Stoves gave the action stations signal to his three tanks standing along both sides of the road to the airfield of Pushkin, ordered his own tank-driver to move behind a shed and keep his engine running, and to provide cover towards the south. He then inspected the pickets outside the village of Malaya Kabosi, together with Captain von Berckefeldt.

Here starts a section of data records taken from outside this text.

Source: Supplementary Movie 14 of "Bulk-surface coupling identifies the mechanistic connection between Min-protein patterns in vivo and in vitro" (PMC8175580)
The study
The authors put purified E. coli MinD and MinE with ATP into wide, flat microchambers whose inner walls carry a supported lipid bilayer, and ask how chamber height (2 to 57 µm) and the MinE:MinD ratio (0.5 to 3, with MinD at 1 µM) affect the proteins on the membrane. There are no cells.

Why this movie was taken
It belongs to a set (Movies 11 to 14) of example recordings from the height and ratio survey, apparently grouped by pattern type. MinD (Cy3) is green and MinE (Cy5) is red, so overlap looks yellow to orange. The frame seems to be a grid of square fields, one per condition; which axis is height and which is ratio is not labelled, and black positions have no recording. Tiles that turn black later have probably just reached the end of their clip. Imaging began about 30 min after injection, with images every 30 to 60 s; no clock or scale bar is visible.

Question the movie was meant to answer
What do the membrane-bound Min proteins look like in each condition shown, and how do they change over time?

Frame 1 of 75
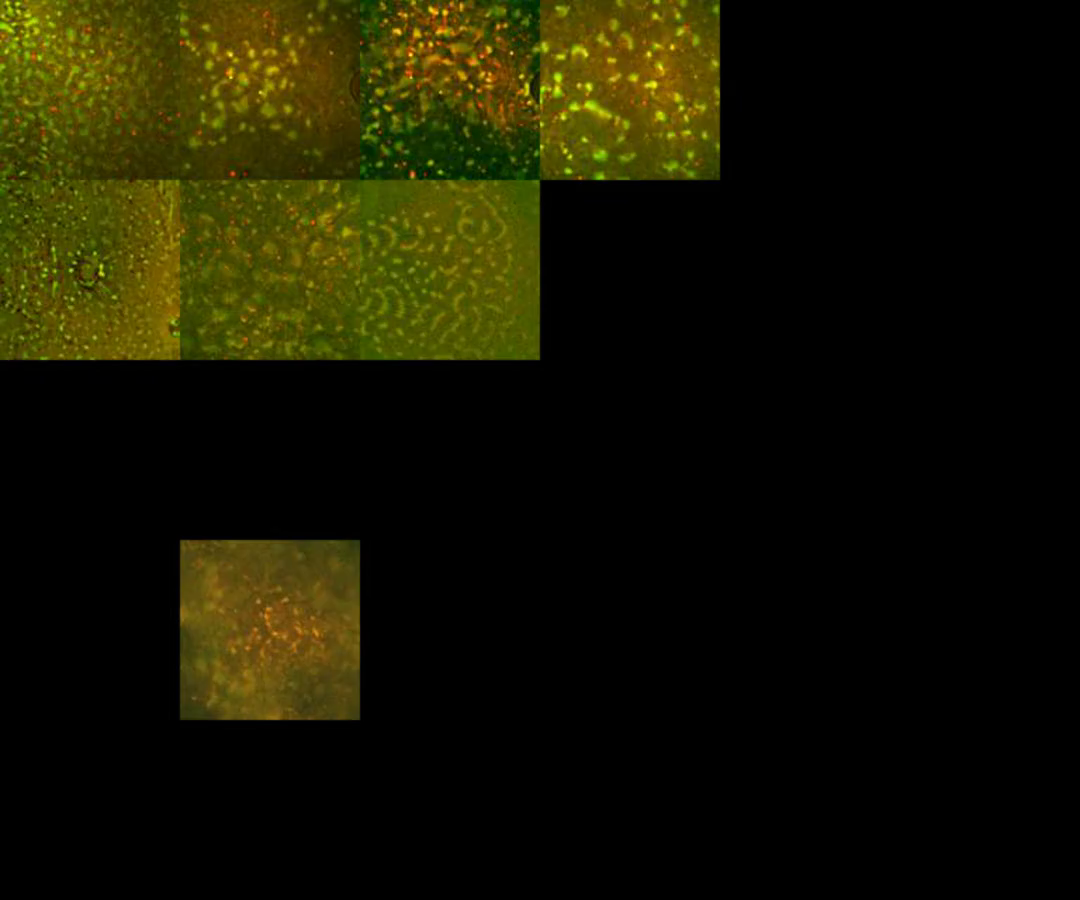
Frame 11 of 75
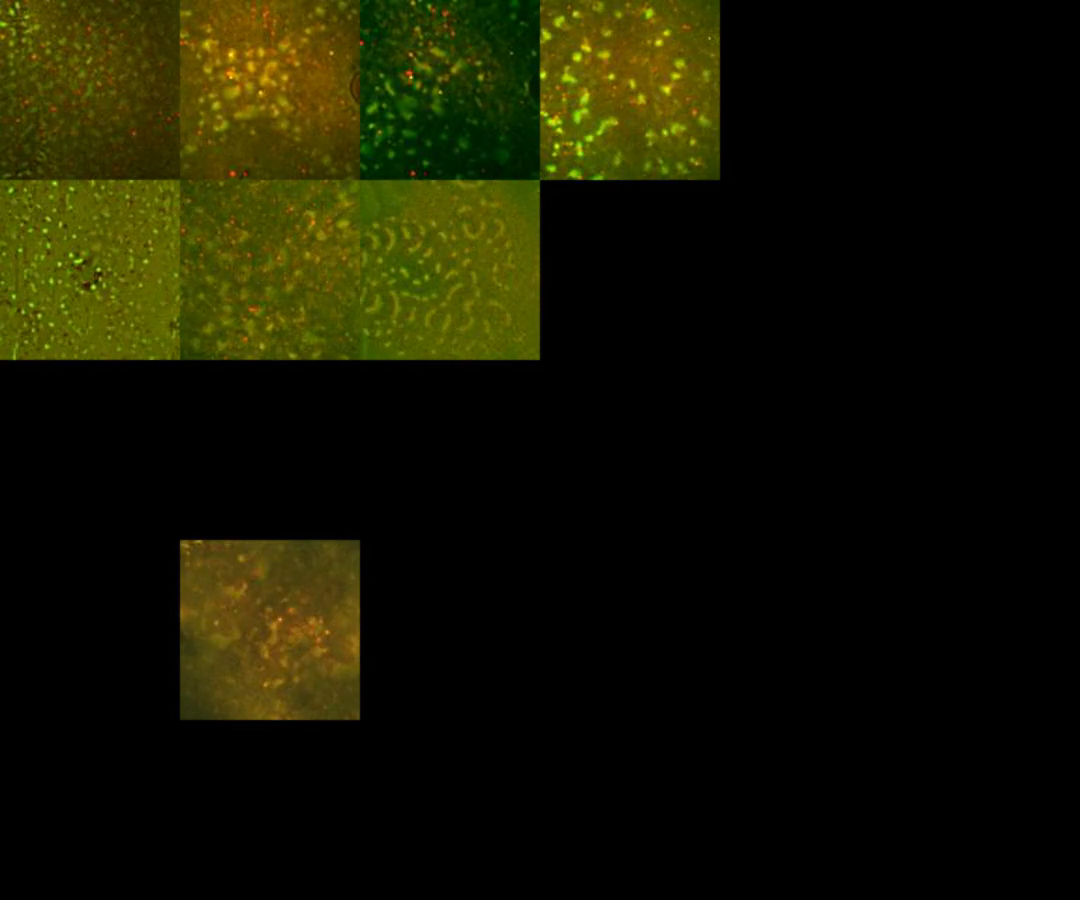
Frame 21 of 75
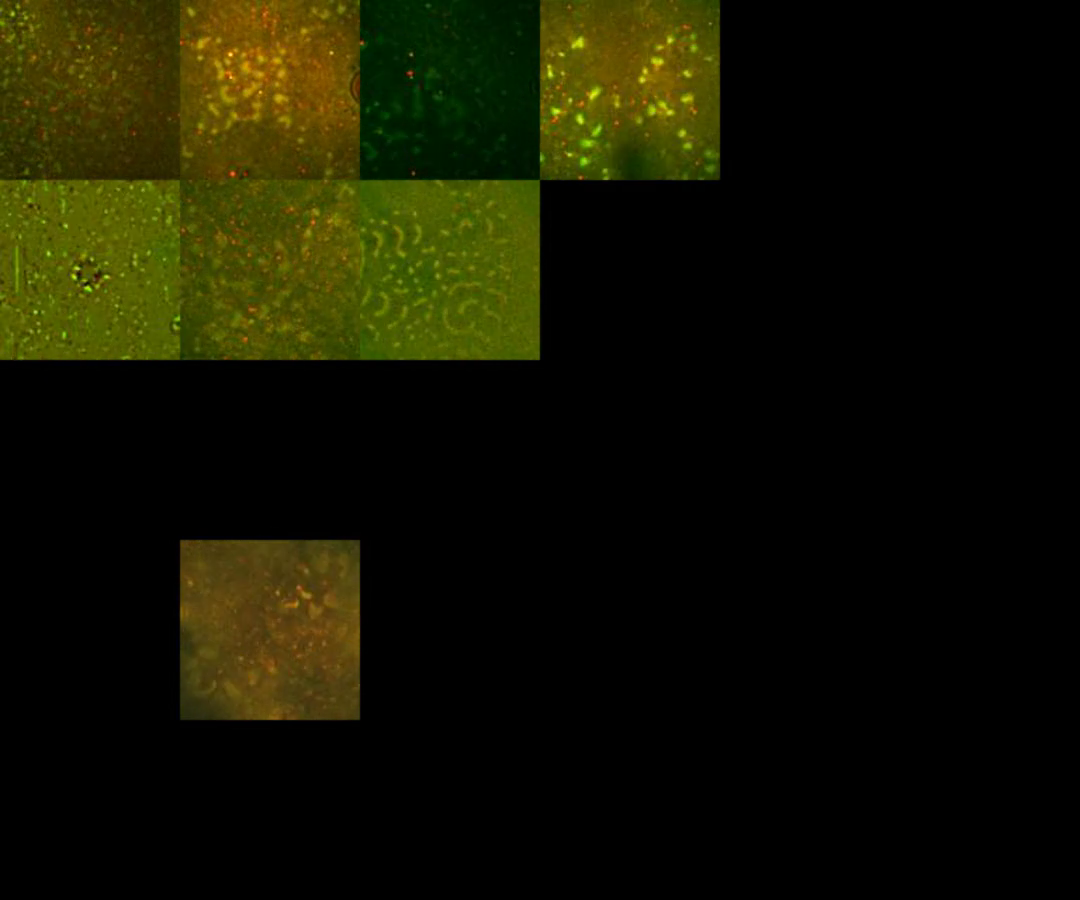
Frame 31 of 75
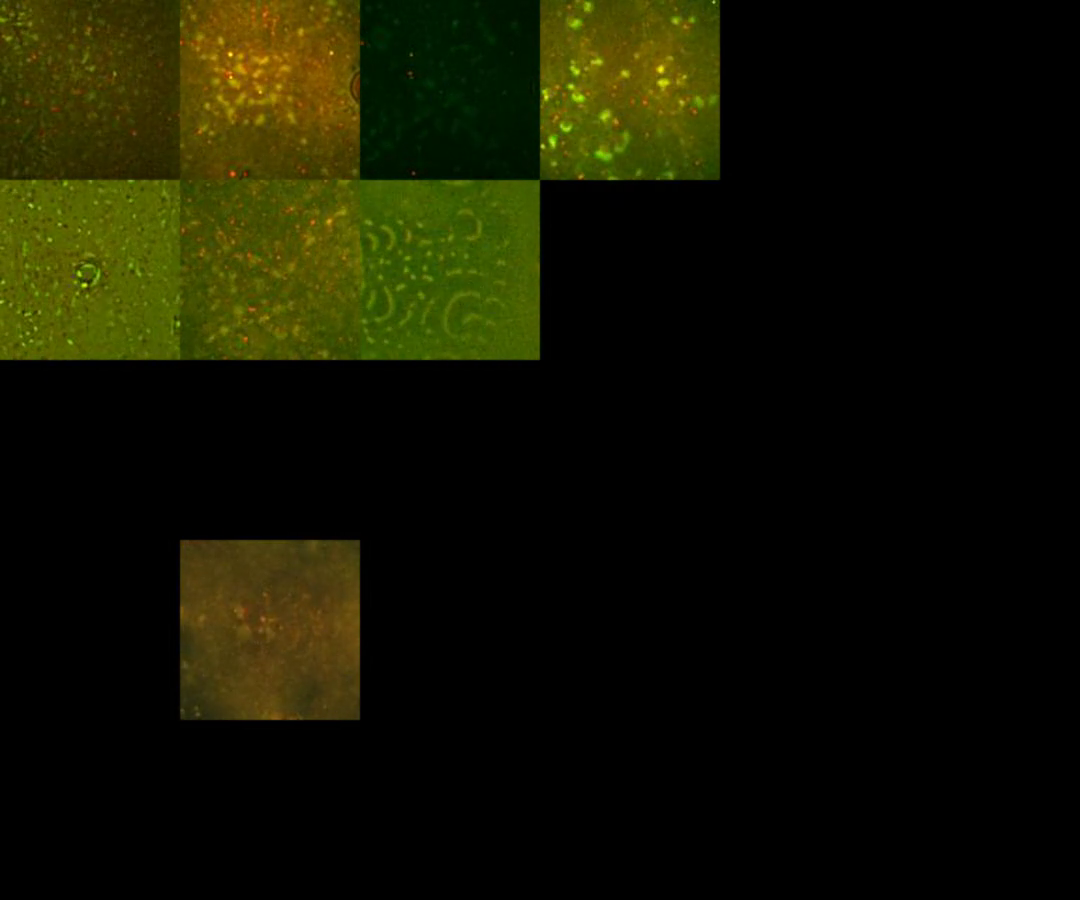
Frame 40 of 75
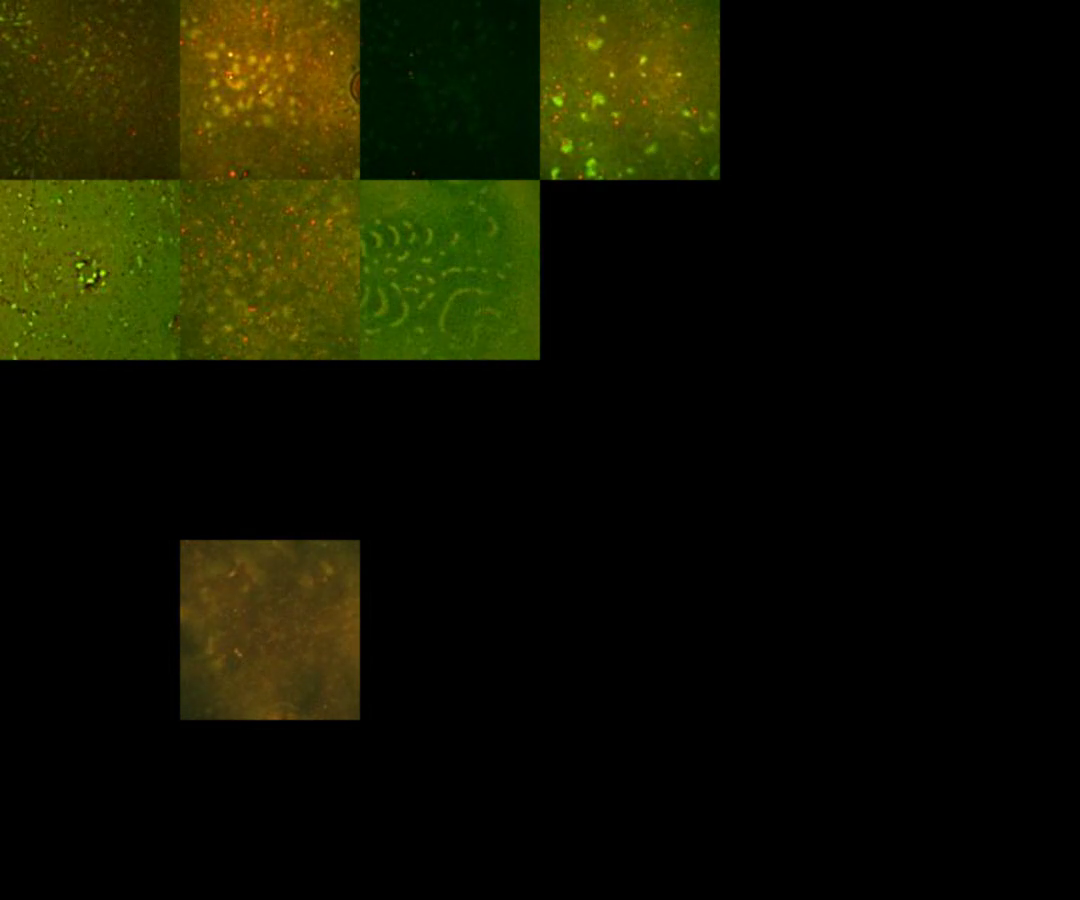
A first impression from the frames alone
Dots, crescent trains and a spiral persist side by side in one chamber at one nominal condition. Seen: the central area keeps small dots for about 40 images, while crescents recur near the left edge and a curled front forms at the lower right. Neither form takes over the other. The dotted zone looks MinD-richer than its surroundings, most clearly in frame 15, where it is a rounded area set off from a more MinE-rich background. Inference: the chemistry could be multistable, with history choosing the pattern, or a lateral difference in MinE:MinD or bilayer could hold each form in place. The background assigns one pattern type per condition, so stable coexistence is worth a second look.

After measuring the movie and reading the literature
Broken Min waves leave crescents beside dots
In one recording of bacterial Min proteins in a flat chamber, long curved fronts keep to a few lanes while short moving fragments fill the rest, which fits the broken-up spiral waves the authors already describe; the apparent MinD-rich centre is a dip in the MinE channel that later reverses.

One recording was available, and no front could be followed while breaking, so the mechanism below is inferred.

What is seen: short MinD fragments and long crescents share the field from frame 1 to 40. Segments are about 6-8 pixels long (length-weighted) in the centre and 13-24 in the two left lanes. Early and late length maps agree at r = 0.94 over 27 cells. That part of the first reading holds.

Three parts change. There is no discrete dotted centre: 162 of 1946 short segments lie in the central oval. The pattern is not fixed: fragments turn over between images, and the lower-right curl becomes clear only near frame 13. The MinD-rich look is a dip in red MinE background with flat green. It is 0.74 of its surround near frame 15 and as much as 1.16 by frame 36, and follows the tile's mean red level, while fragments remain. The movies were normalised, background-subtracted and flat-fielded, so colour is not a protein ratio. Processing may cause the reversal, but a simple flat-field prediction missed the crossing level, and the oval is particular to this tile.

Thick eddies of morning mist were contending with the sun. The time was 0700 hours. Sergeant Bunzel's tank, No. 612, slowly moved on to the road.

 

Suddenly, as if they had sprung from the ground, two enormous KV-2s stood in front of them. Stoves and Berckefeldt flung themselves into the roadside ditch. But at that moment came a crash. Bunzel had been on the alert. Once more his 5-cm. tank cannon barked. The leading Soviet tank stopped. Smoke began to issue from it. The second moved forward past it. This one was hit by Sergeant Gulich, whose tank, No. 614, stood on the far side of the road. The very first shell scored a direct hit. The crew of the KV-2 baled out.